For this exercise, transcribe every line of the material exactly and skip the pictures.
START Supplied information
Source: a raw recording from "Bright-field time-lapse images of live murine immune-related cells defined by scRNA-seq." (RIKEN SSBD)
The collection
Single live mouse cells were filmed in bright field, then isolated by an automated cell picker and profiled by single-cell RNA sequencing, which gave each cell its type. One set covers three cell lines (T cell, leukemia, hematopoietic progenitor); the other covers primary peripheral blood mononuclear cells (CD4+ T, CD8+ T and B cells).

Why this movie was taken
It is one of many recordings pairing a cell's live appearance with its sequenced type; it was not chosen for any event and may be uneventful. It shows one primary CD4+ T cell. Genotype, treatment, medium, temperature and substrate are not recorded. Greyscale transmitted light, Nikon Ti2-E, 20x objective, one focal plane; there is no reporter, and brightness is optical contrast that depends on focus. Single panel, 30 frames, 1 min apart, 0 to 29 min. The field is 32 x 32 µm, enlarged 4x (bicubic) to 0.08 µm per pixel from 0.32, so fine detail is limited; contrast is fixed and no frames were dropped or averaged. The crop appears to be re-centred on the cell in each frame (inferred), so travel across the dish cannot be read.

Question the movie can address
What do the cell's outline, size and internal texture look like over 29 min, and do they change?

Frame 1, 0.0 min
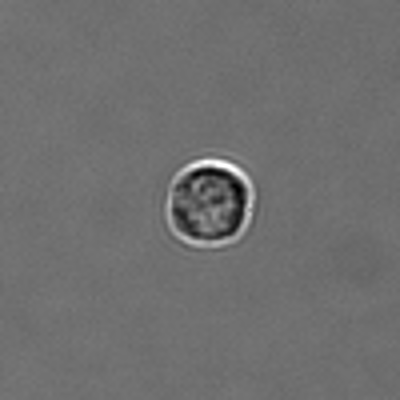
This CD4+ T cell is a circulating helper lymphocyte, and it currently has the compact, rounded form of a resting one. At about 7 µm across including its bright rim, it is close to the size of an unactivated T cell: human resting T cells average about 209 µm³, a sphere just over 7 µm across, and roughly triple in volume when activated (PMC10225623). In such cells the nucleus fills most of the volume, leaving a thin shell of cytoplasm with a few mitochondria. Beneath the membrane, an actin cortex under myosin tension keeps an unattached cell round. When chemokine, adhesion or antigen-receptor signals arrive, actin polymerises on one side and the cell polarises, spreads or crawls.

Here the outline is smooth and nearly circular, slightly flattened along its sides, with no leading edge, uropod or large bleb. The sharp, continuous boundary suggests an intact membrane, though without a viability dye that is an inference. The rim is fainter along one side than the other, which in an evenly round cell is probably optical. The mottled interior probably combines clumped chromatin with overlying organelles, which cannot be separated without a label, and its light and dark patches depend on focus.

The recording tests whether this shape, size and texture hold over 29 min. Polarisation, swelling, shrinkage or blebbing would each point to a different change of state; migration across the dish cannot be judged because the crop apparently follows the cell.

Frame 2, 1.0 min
END Supplied information
Task output -
Source: a raw recording from "Bright-field time-lapse images of live murine immune-related cells defined by scRNA-seq." (RIKEN SSBD)
The collection
Single live mouse cells were filmed in bright field, then isolated by an automated cell picker and profiled by single-cell RNA sequencing, which gave each cell its type. One set covers three cell lines (T cell, leukemia, hematopoietic progenitor); the other covers primary peripheral blood mononuclear cells (CD4+ T, CD8+ T and B cells).

Why this movie was taken
It is one of many recordings pairing a cell's live appearance with its sequenced type; it was not chosen for any event and may be uneventful. It shows one primary CD4+ T cell. Genotype, treatment, medium, temperature and substrate are not recorded. Greyscale transmitted light, Nikon Ti2-E, 20x objective, one focal plane; there is no reporter, and brightness is optical contrast that depends on focus. Single panel, 30 frames, 1 min apart, 0 to 29 min. The field is 32 x 32 µm, enlarged 4x (bicubic) to 0.08 µm per pixel from 0.32, so fine detail is limited; contrast is fixed and no frames were dropped or averaged. The crop appears to be re-centred on the cell in each frame (inferred), so travel across the dish cannot be read.

Question the movie can address
What do the cell's outline, size and internal texture look like over 29 min, and do they change?

Frame 1, 0.0 min
This CD4+ T cell is a circulating helper lymphocyte, and it currently has the compact, rounded form of a resting one. At about 7 µm across including its bright rim, it is close to the size of an unactivated T cell: human resting T cells average about 209 µm³, a sphere just over 7 µm across, and roughly triple in volume when activated (PMC10225623). In such cells the nucleus fills most of the volume, leaving a thin shell of cytoplasm with a few mitochondria. Beneath the membrane, an actin cortex under myosin tension keeps an unattached cell round. When chemokine, adhesion or antigen-receptor signals arrive, actin polymerises on one side and the cell polarises, spreads or crawls.

Here the outline is smooth and nearly circular, slightly flattened along its sides, with no leading edge, uropod or large bleb. The sharp, continuous boundary suggests an intact membrane, though without a viability dye that is an inference. The rim is fainter along one side than the other, which in an evenly round cell is probably optical. The mottled interior probably combines clumped chromatin with overlying organelles, which cannot be separated without a label, and its light and dark patches depend on focus.

The recording tests whether this shape, size and texture hold over 29 min. Polarisation, swelling, shrinkage or blebbing would each point to a different change of state; migration across the dish cannot be judged because the crop apparently follows the cell.

Frame 2, 1.0 min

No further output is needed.